Like Frank Zappa, Orwell is one of the artists who I would love to have seen examine the modern world in their own unique styles. In 24-hour rolling news, where in the past wee while we’ve seen a British prime minister almost hounded out of office on the basis of his personality alone, I can imagine Orwell would have been appalled. And yet, it’s possible that he might have defended the hideous game show which bears his signature. In Big Brother we might well have witnessed some terrible low points in popular culture – but Orwell might have been more interested in the reasons why it seemed to so grip the popular imagination.
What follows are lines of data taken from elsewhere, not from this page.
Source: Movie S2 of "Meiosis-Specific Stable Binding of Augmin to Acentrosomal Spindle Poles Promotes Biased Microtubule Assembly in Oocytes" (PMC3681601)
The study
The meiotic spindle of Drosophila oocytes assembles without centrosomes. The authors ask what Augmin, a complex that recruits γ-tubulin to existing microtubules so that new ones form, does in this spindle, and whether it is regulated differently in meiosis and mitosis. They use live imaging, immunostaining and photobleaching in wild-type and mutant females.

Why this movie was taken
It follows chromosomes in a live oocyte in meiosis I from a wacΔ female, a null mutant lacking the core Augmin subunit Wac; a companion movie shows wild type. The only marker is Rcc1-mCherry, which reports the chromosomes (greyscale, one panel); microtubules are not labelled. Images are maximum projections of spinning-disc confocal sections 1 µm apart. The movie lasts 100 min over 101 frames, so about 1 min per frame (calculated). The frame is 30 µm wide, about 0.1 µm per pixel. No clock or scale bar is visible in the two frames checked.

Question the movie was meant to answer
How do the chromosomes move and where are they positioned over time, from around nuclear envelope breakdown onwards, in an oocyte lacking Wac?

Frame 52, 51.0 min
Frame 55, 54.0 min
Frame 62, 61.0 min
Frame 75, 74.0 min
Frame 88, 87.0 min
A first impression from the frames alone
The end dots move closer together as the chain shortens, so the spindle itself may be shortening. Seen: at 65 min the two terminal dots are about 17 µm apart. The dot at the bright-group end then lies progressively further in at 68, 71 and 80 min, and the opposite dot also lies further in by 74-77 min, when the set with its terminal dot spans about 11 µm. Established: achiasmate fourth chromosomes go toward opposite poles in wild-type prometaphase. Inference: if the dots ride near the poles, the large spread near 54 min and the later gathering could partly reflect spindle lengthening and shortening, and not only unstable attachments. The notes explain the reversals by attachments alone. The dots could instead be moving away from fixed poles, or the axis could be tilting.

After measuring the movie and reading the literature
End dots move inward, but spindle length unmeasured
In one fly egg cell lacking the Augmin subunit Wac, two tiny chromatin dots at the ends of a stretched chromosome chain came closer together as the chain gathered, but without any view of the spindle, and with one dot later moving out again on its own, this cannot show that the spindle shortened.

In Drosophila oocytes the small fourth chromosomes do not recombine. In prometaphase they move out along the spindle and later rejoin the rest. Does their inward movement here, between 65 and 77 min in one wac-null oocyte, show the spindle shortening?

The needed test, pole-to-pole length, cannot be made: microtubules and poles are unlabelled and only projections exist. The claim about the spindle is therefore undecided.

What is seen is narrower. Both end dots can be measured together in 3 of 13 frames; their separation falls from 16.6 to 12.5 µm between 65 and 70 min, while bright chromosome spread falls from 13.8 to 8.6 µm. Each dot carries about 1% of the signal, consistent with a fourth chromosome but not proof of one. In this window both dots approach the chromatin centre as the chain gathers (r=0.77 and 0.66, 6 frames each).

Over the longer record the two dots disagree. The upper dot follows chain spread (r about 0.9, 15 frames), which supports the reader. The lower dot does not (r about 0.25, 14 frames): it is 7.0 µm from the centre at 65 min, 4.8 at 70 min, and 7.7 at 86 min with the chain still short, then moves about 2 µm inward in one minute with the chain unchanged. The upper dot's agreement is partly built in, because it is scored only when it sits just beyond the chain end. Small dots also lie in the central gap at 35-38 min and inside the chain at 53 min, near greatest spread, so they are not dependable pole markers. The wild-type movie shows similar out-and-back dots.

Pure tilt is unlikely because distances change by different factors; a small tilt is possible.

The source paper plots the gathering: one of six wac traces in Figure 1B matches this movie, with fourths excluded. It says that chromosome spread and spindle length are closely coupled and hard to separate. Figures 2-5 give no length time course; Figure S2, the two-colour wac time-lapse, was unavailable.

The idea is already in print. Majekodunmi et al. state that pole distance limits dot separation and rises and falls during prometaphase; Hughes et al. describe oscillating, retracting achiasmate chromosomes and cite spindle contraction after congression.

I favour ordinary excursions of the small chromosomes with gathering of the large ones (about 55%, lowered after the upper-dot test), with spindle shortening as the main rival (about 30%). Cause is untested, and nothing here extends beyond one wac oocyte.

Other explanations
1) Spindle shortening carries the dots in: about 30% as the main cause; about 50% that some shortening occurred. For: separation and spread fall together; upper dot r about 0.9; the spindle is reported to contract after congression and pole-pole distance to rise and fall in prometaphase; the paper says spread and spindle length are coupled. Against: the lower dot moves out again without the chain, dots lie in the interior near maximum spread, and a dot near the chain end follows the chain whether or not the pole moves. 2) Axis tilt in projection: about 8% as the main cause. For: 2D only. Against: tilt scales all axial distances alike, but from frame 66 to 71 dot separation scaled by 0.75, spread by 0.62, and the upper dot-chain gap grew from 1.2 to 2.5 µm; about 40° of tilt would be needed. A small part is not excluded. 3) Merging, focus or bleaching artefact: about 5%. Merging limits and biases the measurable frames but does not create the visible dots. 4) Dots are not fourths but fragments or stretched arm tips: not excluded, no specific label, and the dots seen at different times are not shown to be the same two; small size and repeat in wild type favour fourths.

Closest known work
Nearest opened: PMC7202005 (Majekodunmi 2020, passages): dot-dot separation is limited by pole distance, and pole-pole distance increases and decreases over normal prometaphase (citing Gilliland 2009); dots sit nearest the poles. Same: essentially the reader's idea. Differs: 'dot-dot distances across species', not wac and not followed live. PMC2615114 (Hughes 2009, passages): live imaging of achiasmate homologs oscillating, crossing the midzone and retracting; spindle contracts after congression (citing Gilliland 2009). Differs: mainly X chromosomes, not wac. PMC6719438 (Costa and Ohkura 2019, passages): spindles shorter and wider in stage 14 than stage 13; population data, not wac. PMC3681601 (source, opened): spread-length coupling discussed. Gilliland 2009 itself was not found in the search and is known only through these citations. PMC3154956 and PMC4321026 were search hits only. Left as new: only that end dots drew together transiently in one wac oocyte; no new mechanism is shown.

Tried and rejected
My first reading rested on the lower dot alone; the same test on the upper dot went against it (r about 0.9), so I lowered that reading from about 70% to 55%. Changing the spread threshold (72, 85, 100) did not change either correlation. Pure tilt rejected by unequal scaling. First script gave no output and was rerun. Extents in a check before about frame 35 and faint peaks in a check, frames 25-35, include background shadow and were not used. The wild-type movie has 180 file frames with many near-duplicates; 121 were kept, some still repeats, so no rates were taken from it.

He would also have examined the show’s appeal to commonality, the engendering of a passive acceptance of what might have been termed obscene less than a generation ago and, as one commentator I know put it, in the way celebrity culture has replaced simple gossip over the garden fence; and we know Orwell wasn’t against that.
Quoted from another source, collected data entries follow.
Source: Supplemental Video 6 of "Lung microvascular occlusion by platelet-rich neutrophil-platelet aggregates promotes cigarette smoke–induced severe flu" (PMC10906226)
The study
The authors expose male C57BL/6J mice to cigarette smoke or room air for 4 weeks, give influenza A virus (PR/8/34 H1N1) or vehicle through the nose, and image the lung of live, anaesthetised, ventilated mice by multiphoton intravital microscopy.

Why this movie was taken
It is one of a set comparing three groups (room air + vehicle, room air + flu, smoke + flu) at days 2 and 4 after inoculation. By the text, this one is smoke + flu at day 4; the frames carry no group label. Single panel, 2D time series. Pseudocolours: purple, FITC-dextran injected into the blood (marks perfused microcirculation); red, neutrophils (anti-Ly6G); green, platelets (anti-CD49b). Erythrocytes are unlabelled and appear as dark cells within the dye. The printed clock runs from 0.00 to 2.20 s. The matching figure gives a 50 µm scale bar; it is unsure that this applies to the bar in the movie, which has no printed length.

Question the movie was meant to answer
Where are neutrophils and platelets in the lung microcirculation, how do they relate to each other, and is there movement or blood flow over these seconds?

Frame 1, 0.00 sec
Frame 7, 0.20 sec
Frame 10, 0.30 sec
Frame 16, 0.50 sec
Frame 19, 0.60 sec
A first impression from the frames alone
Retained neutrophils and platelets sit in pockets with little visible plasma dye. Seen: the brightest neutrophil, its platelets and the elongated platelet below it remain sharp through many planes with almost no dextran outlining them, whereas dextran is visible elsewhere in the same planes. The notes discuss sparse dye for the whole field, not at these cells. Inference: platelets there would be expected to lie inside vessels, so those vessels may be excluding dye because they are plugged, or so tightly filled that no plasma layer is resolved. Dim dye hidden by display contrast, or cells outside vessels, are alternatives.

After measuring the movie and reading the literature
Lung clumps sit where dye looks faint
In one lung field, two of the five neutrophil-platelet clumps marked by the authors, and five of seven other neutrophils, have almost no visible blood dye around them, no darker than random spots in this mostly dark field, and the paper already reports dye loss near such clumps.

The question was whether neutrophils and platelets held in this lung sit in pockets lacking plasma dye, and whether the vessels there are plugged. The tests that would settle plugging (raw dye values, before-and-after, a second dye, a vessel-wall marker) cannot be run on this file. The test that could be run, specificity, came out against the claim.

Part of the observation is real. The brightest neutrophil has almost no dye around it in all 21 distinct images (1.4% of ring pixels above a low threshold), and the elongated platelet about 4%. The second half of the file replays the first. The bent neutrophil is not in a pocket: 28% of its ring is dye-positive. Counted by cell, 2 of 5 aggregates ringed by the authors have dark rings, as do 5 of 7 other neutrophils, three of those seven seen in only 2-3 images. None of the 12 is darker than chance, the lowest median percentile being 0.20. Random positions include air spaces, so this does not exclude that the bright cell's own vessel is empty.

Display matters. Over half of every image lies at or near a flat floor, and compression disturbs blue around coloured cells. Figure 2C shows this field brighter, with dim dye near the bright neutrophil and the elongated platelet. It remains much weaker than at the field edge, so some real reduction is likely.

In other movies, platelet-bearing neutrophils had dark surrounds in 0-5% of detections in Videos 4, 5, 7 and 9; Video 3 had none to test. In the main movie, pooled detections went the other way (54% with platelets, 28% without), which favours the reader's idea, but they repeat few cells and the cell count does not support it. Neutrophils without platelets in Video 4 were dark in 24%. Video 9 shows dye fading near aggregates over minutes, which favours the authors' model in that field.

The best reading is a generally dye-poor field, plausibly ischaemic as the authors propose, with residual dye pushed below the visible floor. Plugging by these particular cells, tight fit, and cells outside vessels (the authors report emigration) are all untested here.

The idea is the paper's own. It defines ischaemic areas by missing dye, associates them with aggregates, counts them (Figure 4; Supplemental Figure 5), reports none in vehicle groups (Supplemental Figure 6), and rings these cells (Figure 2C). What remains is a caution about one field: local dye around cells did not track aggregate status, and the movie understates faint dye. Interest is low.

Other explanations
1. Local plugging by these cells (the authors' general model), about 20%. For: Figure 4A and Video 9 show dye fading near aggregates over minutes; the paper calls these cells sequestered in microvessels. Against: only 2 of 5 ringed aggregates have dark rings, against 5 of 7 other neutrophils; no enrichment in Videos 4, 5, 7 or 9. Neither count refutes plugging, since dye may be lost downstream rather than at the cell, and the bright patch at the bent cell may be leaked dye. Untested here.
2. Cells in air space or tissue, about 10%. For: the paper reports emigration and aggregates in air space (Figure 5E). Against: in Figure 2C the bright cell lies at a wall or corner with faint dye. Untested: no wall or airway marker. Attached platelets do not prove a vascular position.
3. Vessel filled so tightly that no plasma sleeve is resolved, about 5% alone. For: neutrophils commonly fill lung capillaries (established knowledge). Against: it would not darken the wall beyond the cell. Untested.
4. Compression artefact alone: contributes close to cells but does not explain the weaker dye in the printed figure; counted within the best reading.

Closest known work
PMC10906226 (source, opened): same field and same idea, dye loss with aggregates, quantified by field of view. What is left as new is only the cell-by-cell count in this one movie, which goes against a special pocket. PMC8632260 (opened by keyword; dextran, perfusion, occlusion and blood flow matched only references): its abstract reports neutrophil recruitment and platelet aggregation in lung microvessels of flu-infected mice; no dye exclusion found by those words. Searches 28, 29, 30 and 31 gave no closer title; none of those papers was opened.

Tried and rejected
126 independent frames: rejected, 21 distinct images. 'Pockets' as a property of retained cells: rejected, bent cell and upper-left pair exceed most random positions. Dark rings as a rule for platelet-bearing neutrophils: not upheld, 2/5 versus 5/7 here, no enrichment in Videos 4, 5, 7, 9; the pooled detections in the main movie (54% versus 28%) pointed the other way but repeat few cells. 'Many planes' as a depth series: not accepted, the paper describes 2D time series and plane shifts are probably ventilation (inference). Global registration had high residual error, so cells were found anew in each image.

But most of all, Orwell loved simple things in life. I see a lot of myself in the lad who ran about England’s green fields and grew up keeping them close to his heart. So, my favourite essay of Orwell’s is “Some Thoughts on the Common Toad”. He describes the simple joys of spring, and all the natural wonders to be found on a simple May day – like today – and how no-one can take it away from you. “Atom bombs are piling up the factories, police are prowling through the cities, the lies are streaming through the loudspeakers, but the earth is still going around the sun, and neither the dictators or the bureaucrats, much as they disapprove of the process, can do anything to stop it.” He also focuses on the toad itself, which has “the most beautiful eye of any living creature... liquid gold”, as yet another boost for the little guy, the ignored, the unloved – the great poets seem to ignore this humble little animal when it comes to writing about the joys of spring, he notes.
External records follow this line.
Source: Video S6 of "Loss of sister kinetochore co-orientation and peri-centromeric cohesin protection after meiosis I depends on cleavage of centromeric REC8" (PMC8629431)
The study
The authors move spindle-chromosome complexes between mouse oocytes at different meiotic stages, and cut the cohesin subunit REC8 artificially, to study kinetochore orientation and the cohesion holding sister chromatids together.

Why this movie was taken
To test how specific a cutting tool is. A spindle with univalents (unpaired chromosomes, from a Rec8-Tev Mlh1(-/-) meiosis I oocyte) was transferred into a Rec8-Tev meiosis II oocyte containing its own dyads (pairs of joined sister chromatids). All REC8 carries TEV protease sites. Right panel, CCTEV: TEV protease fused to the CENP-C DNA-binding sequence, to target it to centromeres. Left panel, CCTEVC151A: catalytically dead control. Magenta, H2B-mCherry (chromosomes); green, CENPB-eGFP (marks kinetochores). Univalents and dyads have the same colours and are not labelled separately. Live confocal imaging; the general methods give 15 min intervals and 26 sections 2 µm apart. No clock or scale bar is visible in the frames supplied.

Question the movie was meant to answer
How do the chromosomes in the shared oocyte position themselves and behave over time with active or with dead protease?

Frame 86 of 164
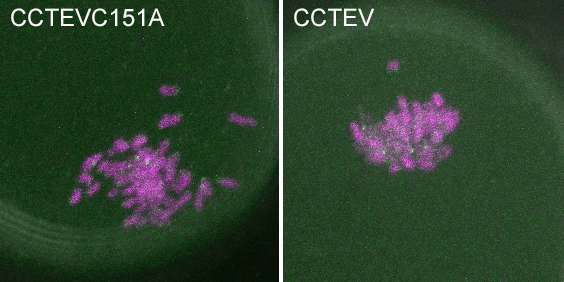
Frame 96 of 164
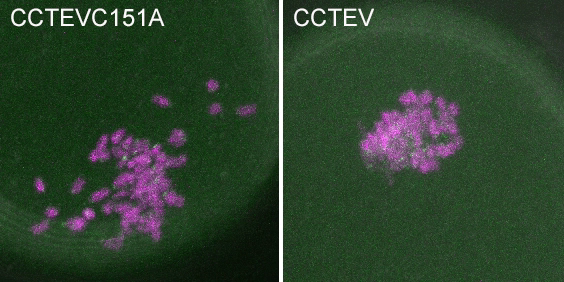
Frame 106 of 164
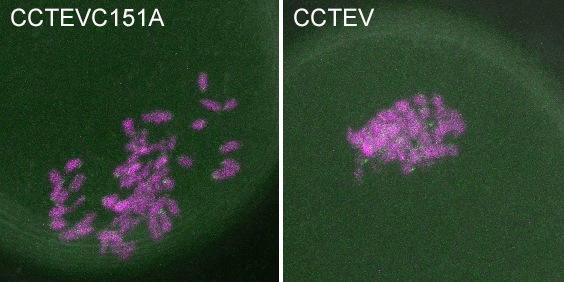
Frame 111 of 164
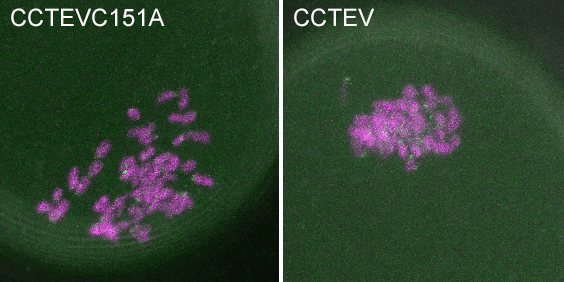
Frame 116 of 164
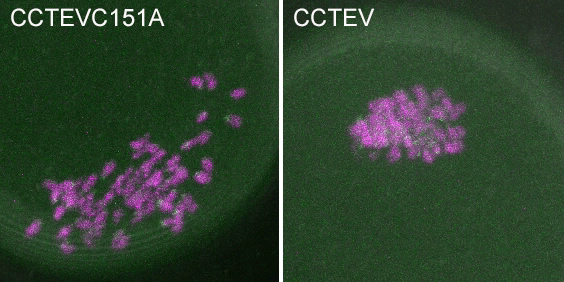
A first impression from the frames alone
The whole control plate is lost, so the host dyads may have dispersed too. Seen: a dense central core persists through about frame 121. From 126 to 164 no distinct band is left, only cortical clumps, a far group and rods between them. Established: dyads with intact pericentromeric cohesion should biorient and hold a metaphase II plate, even if univalents shuttle. Inference: wandering univalents explain the outliers but not the loss of all plate structure. Univalents sharing the spindle may disturb dyads, for example through spindle elongation, pole splitting or shared error-correction signals. Alternatively, the dyads may have weakened cohesion during prolonged arrest. An unseen band, viewed obliquely or buried in a clump, remains possible.

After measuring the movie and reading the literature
Control chromosome band breaks up late in movie
In the one control egg filmed with two chromosome sets, the central band of chromosomes breaks up after about six hours, later than the last picture the paper printed, but the movie cannot tell whether the egg's own chromosomes left the band or are hidden in one of the clumps that remain.

What cannot be tested comes first: the two sets share one colour, tubulin is absent, and one oocyte per condition is shown. The fate of the dyads and the cause are therefore unproven.

The control oocyte should hold 40 univalents, which cannot biorient, and 20 dyads, which can (established chromosome numbers). The reader saw the shared plate vanish and suggested that dyads dispersed too.

The loss of the visible band is real in 1 of 1 dead-protease oocyte and absent in 1 of 1 active-protease oocyte. There are 33 time points, ending at about 517 min by matching Fig 6B. The richest 6 x 12 um strip falls from 0.61 to 0.31 of signal, while with active protease it rises from 0.50 to 0.61. The array lengthens from 15-19 to 36-42 um. The largest clump drops to 0.21 at frame 116, about 382 min, although clumps re-form elsewhere and reach 0.47 at frame 141. Signal does not fall.

Whether dyads left cannot be decided. A simulated 20-dyad plate gives a strip share of 0.28-0.37, but no plate with most rods clustered at two poles gives 0.27-0.36; the movie gives 0.27-0.36. Total area lies nearer the plate simulations, but depends on overlap. A right-hand clump could hide a plate. Isolated rods keep their median size, but small ones rise from 3 of 41 to 12 of 95 to 19 of 98, so some sister separation is not excluded.

The simplest cause is univalent behaviour, an inference. One Mlh1(-/-) oocyte with univalents alone ends as two distant groups. In one mmc8 oocyte univalents spread while host bivalents on a separate spindle in the same cytoplasm stay compact, which argues against a diffusible signal acting alone, but at MI. There the univalents did not spread progressively (103 to 98 px), which counts against lengthening as a constant result.

The paper reports univalents moving between poles and dyads forming a plate in this control. Its figure stops at 337 min, before the core fails, and the passages I read do not mention the breakdown. The conclusion on CCTEV rests on the active panel and spreads and is not contradicted; only the duration of the control's plate in this oocyte is in question. The nearest paper opened, PMC3898714, has univalents without a plate in MI; PMC3149067 has late scattering in mitosis. What is left as new is a late band loss in one mixed MII oocyte.

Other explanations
Fates of the dyads (sum to 100%):
1. A small plate persists inside a clump or seen obliquely: about 40%. For: simulated 20-dyad plate gives strip 0.28-0.37, observed 0.27-0.36; late area 5284-6200 px is nearer simulations with a plate (5975-6245) than without (6414-7251). Against: no-plate simulations with 70% of rods clustered at two poles give 0.27-0.36 too; area also falls with any clumping or depth overlap; the right-hand clump is ragged and varies 0.13-0.27.
2. Dyads also leave the band with cohesion intact, by spindle lengthening or pole splitting: about 40%. For: no clean band, three separated clumps. Against: no dyad is identified; the area comparison above.
3. Dyads lose cohesion (cohesion fatigue as in PMC3149067): about 15%. For: late scatter; small isolated rods rise to 19 of 98. Against: median rod area does not fall; Fig 6C spreads show paired dyads, time of fixing not in the caption; clumps untested.
4. Anaphase or spontaneous activation: about 5%. Against: no clean two-way separation, cytokinesis or decondensation by 517 min.
Focus, projection or bleaching as sole cause of the lost band: unlikely.

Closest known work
Nearest: PMC3898714 (opened, passages): Mlh1(-/-) univalents and TEV-made chromatids move back and forth without a plate, in arrested MI oocytes. Same: univalent behaviour. Differs: no host dyads, MI. Left as new: only that a mixed univalent-dyad array in an MII oocyte first has a band and loses it at about 382 min, in 1 oocyte.
PMC3149067 (opened, passages): scattering after long metaphase arrest by partial cohesion loss. Same: an existing plate scatters. Differs: mitotic human cells, no univalents.
PMC4507009 (abstract opening only): bivalents separate into univalents in aged mouse oocytes; differs in stage and number.
PMC12457643 (opened, keyword search): nothing on univalents beyond a reference.
Recalled lead, not tested: Woods et al. 1999, over-elongating spindles in Mlh1 mutant oocytes; not returned by my searches.

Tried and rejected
Strip share as a test of dyad fate: rejected. My first simulation seemed to favour a plate, but its no-plate case had no pole clustering; with 70% of rods at two poles the no-plate value is 0.31 (0.27-0.36), the same as observed.
Total area: nearer plate simulations, but sensitive to overlap, so not decisive.
Rod size: median flat, small share rising; my earlier statement of a steady median 'throughout' was wrong, since frames 16 and 21 have medians 43.5 and 38.5 from two objects each.
CENPB dots to tell the sets apart: not attempted, too faint and not set-specific. Green background as a spindle shadow: no usable outline.
Frame-to-frame overlap: 0.70 to 0.47 in C151A, 0.55 to 0.79 in CCTEV; does not separate the sets.
Limits: mmc9 thresholds catch only part of the early chromosomes; mmc8 host signal was scaled 2.2-fold before thresholding.

My one complaint about this fantastic collection is that there’s a couple of crackers missing. In “North and South” Orwell has a terrific swipe at reverse snobbery, the notions that all northerners are tough, are hard-workers and have grit and integrity, while southerners are soft, effete, supercilious profiteers – a complete nonsense, he argues. Meanwhile, in “Revenge Is Sour”, Orwell witnesses first-hand the degrading treatment handed out to German war criminals by a Jewish man in Belgium in the immediate aftermath of the war, contrasting this with the compassion displayed by a Belgian man who is badly affected by the sight of a dead German commando by a bridge. Orwell refutes the whole idea of revenge – indeed, reveals the illusion of revenge - in a quite masterful couple of thousand words. And he even further reveals himself to be a man after my own heart in “A Good Cup of Tea”, that very British of vices. None of these are to be found in this collection, a terrible pity.

So, rather perversely, in my examination of a man who dedicated himself both intellectually and physically against the forces of prejudice, I’ll sum up with one of my own – I am biased; I love this book. Opening it again feels like putting on your favourite pair of jeans, or throwing on your old leather jacket for a night out, or tipping a beer with your best friends on a warm spring night, or simply having a good chat with a neighbour – it’s vital, indispensable and something anyone who’s interested in good writing, fairness and common humanity should own.